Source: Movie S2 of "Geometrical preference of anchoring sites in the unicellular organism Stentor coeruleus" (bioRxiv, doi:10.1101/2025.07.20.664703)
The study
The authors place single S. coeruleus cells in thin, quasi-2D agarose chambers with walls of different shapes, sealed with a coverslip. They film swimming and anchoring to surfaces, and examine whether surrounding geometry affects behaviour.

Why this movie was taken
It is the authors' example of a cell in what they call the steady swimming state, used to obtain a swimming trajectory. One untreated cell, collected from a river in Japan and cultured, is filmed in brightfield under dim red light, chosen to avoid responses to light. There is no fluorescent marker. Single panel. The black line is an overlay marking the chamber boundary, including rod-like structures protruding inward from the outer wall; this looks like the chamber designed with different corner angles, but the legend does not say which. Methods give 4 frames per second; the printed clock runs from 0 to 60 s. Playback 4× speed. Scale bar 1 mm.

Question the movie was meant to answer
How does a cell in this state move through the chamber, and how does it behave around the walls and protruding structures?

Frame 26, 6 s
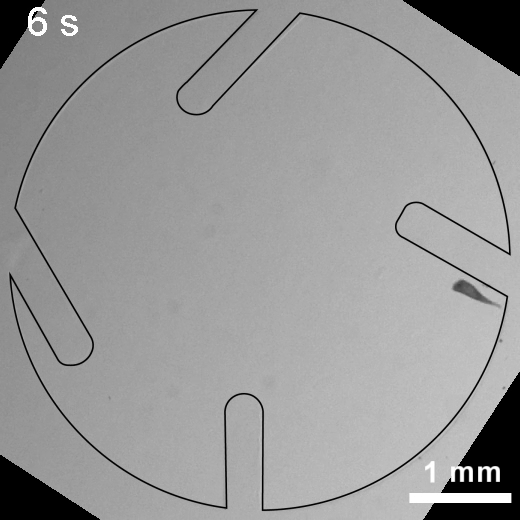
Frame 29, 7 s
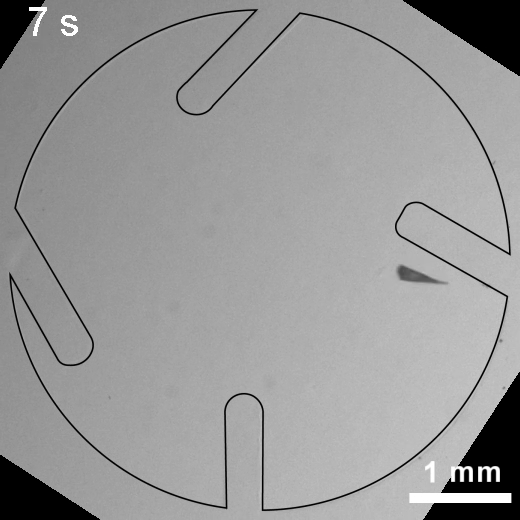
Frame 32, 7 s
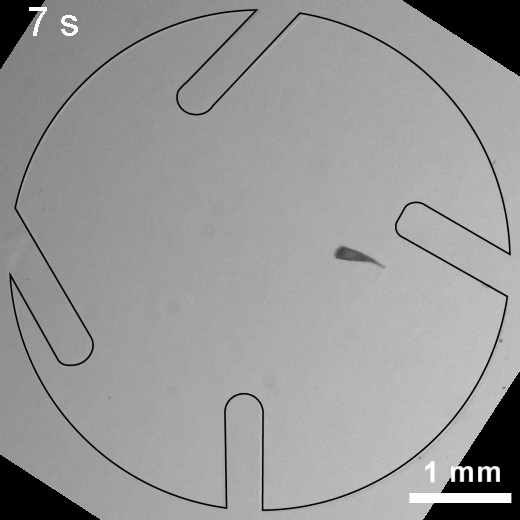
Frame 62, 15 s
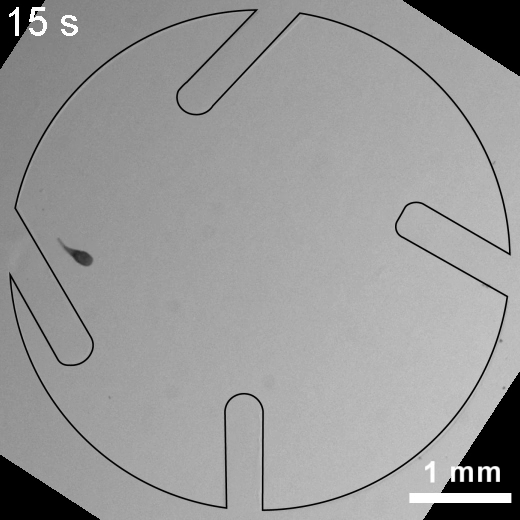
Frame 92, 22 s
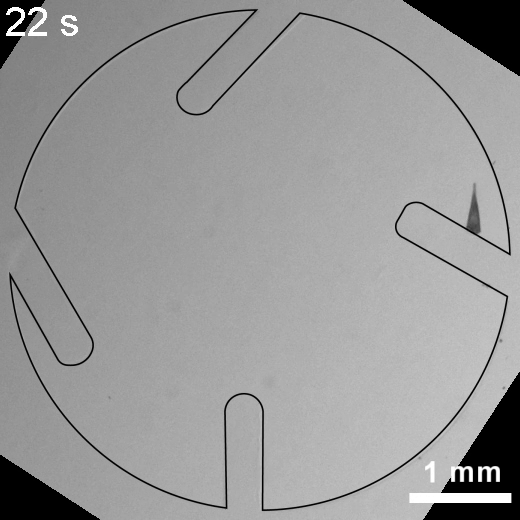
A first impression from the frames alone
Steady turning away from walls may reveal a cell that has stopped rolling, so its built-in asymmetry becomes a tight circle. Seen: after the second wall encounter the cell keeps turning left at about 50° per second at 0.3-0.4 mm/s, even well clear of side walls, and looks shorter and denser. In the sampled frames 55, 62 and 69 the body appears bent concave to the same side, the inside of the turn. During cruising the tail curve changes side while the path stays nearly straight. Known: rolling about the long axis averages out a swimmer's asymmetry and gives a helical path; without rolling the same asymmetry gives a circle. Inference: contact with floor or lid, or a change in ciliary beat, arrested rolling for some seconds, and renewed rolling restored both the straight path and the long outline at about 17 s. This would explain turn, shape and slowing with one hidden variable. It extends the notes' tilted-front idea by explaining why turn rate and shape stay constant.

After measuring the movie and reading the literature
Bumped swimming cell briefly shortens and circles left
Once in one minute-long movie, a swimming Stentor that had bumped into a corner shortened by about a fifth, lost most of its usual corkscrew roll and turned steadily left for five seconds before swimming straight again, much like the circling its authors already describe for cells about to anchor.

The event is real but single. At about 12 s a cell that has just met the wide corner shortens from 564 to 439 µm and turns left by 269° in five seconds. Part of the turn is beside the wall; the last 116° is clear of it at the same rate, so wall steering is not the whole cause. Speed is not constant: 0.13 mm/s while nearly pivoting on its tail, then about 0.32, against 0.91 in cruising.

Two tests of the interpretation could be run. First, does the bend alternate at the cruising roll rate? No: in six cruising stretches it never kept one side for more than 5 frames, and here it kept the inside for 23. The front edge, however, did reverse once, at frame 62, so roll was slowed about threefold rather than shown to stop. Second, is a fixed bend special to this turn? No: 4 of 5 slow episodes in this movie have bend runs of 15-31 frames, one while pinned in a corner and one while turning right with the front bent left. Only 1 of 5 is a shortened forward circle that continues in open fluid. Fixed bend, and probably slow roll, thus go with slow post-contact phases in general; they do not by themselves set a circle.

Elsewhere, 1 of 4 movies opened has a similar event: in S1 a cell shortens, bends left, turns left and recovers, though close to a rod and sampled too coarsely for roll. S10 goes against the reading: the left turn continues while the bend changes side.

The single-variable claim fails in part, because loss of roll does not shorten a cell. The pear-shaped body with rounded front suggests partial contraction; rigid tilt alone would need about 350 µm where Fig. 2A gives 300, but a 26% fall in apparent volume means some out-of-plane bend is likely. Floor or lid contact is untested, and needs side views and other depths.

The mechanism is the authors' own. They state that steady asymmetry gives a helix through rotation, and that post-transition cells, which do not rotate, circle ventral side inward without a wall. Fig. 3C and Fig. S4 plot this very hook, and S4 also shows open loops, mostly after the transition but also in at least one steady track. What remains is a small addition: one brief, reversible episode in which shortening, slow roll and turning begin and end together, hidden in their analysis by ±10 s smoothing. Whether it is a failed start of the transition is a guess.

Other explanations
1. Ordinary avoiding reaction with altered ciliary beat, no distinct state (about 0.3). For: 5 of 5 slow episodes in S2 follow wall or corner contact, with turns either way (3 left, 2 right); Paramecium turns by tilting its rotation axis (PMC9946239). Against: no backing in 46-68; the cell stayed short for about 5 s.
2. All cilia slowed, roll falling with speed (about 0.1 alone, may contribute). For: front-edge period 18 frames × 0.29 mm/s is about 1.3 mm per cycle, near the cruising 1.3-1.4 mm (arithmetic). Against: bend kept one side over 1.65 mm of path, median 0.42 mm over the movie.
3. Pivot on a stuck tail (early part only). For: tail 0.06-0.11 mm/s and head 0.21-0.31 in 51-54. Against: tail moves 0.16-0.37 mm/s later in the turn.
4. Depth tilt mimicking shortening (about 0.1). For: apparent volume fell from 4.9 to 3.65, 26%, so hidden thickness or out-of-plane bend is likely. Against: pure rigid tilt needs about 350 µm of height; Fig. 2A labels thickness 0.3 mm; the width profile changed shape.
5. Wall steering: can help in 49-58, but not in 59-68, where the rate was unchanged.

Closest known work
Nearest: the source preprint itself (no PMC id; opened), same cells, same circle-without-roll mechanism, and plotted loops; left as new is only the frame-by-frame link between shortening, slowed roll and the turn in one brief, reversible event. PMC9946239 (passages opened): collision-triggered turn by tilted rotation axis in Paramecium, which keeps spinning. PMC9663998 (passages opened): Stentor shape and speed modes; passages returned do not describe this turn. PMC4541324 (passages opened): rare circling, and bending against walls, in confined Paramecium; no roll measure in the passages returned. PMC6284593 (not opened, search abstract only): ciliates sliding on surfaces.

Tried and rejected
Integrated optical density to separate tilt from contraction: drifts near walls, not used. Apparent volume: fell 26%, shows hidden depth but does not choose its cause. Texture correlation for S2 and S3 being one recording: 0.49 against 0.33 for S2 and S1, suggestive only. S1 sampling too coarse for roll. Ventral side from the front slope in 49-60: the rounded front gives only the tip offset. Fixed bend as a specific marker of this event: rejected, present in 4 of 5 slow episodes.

• • • •

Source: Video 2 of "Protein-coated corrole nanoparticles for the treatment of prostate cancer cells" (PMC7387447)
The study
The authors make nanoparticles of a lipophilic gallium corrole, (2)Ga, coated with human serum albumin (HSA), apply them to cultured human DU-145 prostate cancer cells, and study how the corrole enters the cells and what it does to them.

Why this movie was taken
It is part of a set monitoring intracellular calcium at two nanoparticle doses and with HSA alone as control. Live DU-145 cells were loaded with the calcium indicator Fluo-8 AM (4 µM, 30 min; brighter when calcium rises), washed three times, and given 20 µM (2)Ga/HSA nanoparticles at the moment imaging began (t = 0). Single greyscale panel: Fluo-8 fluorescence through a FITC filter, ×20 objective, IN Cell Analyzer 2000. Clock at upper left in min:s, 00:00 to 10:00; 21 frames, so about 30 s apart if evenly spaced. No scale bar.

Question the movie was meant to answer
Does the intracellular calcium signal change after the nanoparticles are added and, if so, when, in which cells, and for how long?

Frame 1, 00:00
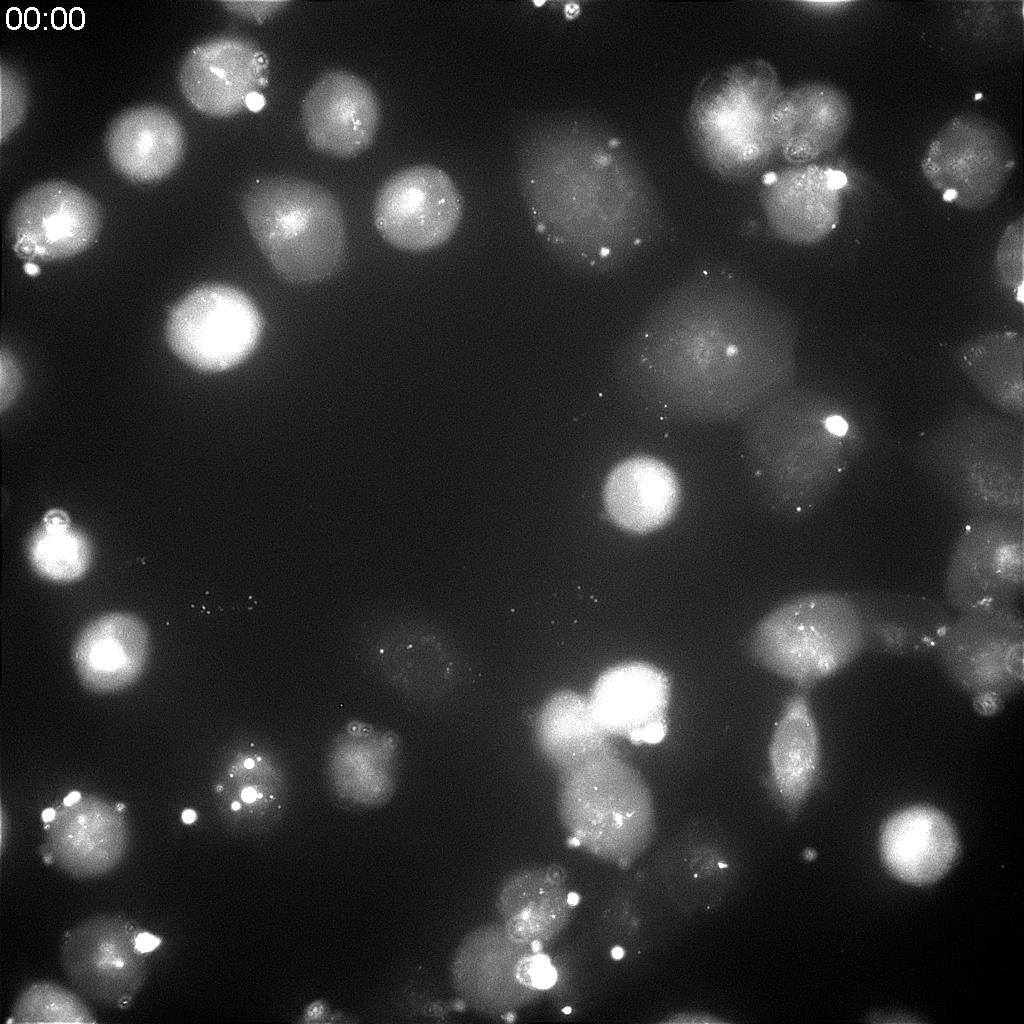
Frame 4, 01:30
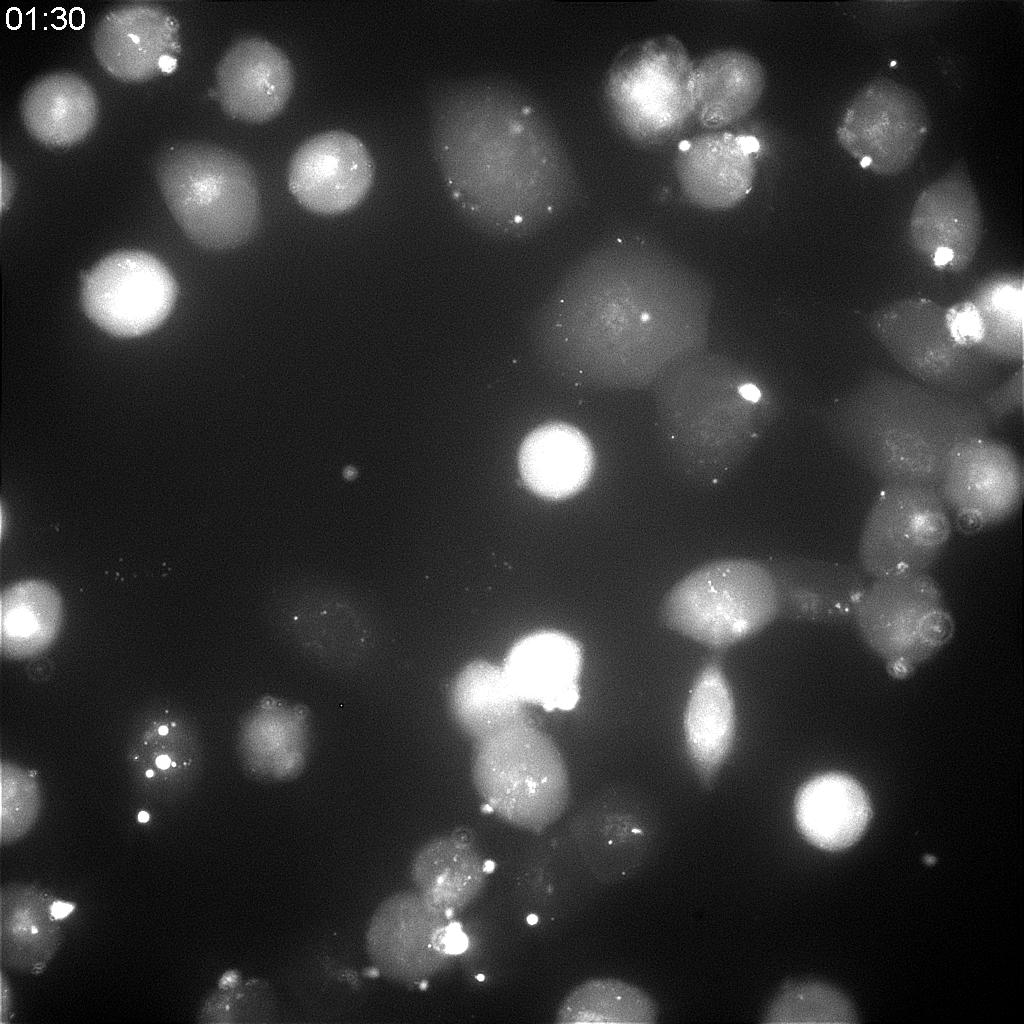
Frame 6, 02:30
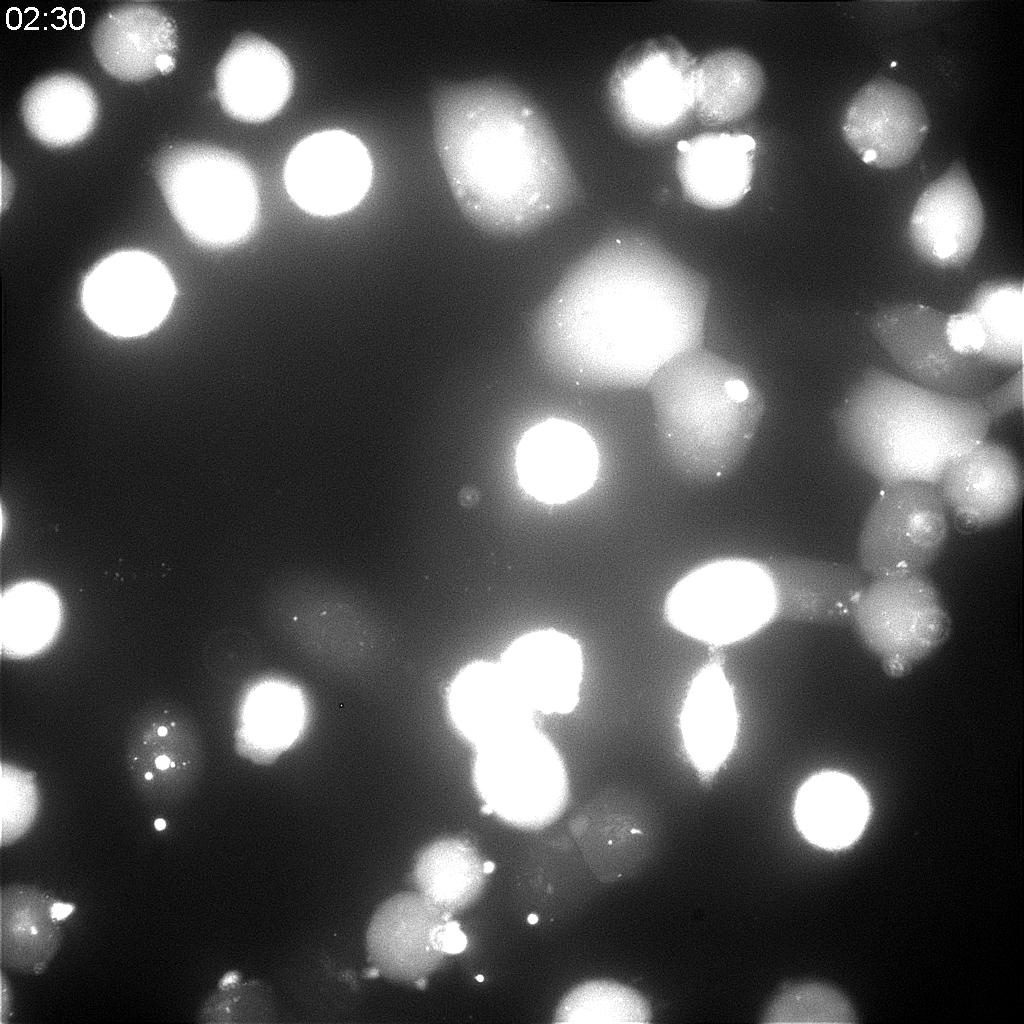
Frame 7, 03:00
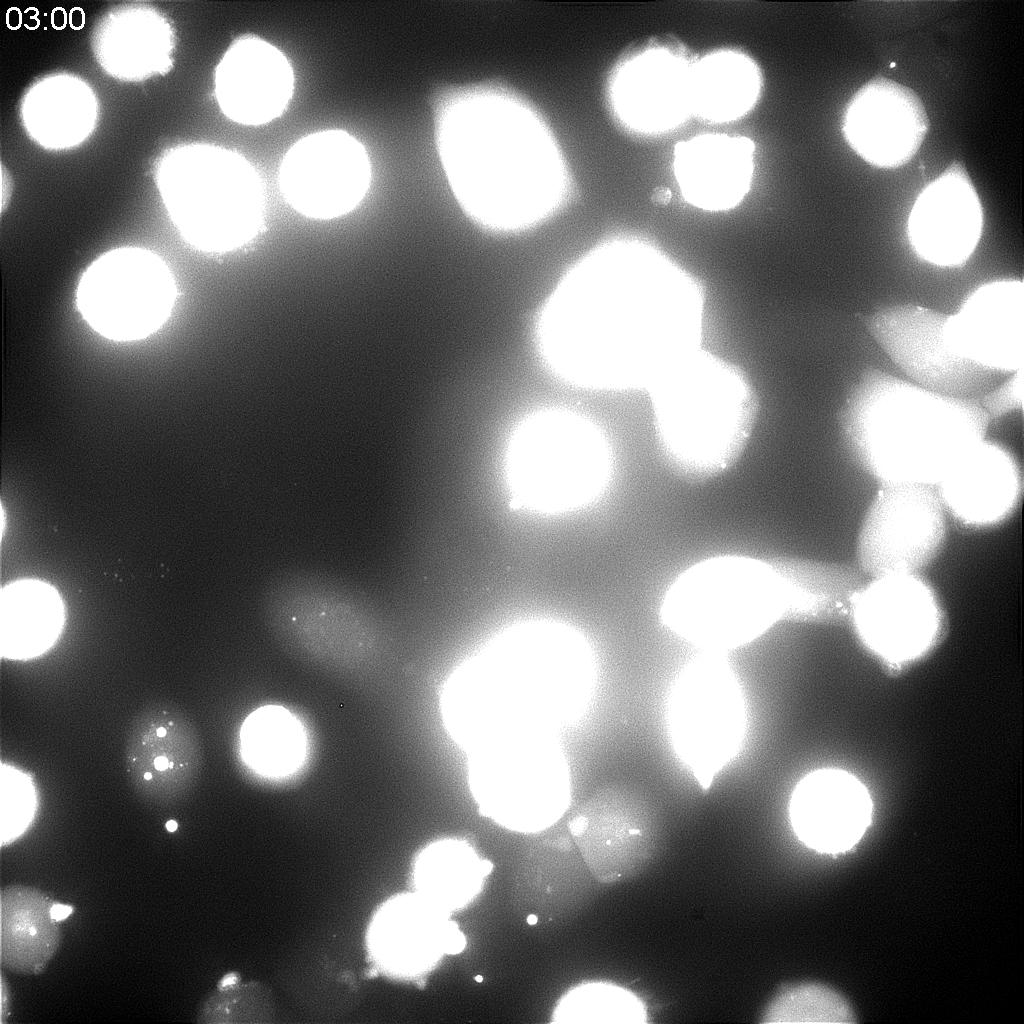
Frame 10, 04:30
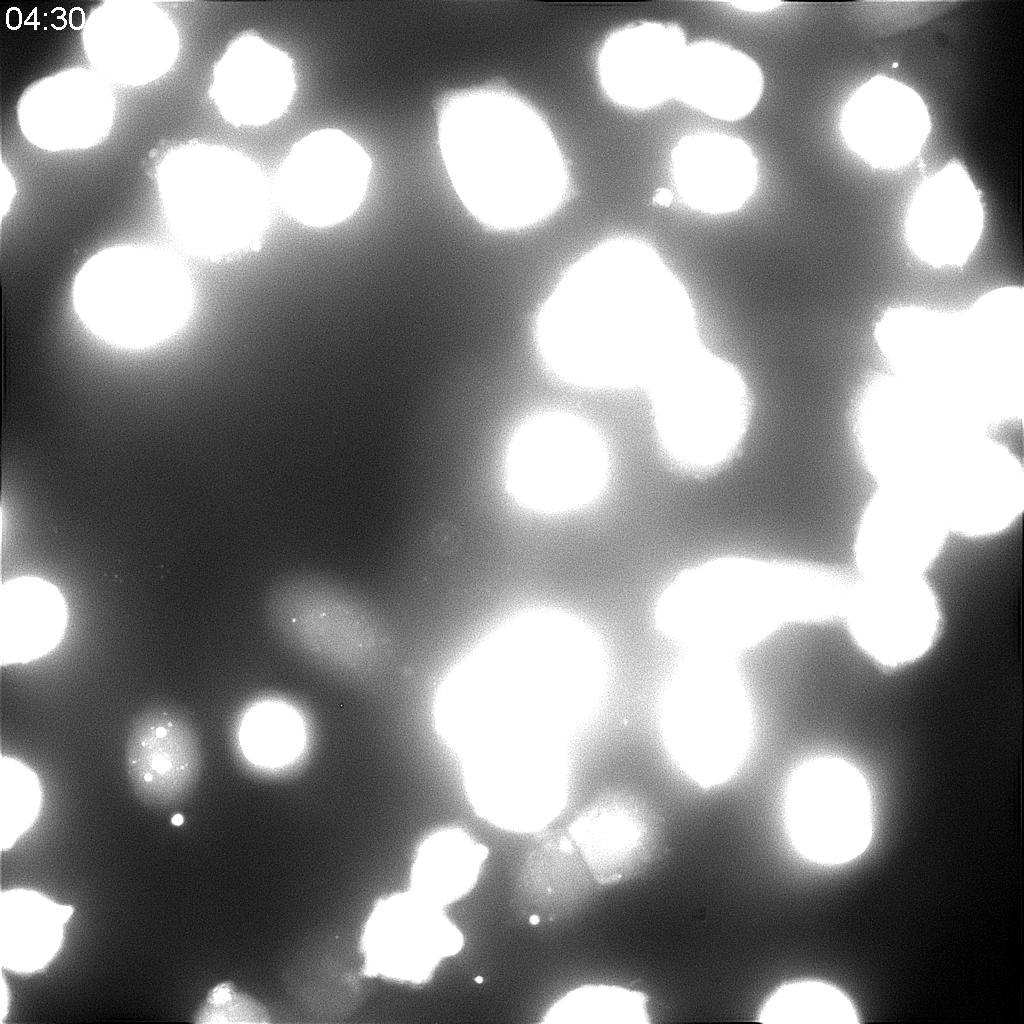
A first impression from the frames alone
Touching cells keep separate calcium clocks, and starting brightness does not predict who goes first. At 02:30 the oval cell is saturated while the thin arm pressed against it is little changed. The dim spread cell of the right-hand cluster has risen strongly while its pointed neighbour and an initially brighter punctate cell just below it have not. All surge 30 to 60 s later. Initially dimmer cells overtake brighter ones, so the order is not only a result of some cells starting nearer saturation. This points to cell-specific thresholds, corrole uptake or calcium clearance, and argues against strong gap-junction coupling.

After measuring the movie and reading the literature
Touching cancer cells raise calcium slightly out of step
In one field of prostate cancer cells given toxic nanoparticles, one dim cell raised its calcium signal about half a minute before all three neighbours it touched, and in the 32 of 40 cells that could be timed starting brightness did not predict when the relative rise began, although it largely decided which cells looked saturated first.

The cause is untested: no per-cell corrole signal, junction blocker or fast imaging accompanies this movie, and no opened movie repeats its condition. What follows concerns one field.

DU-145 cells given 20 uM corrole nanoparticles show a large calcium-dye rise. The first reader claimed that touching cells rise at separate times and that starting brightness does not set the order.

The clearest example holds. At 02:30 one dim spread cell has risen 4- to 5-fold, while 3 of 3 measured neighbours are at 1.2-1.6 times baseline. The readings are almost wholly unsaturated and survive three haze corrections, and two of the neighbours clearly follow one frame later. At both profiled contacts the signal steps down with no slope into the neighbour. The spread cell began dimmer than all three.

• • • •

◆ Assigned task
Look through the material above. Transcribe exactly the lines between the ones with "Frame 1, 00:00" and "Frame 10, 04:30", inclusive, and keep pictures out.

◆ Expected output
Frame 1, 00:00
Frame 4, 01:30
Frame 6, 02:30
Frame 7, 03:00
Frame 10, 04:30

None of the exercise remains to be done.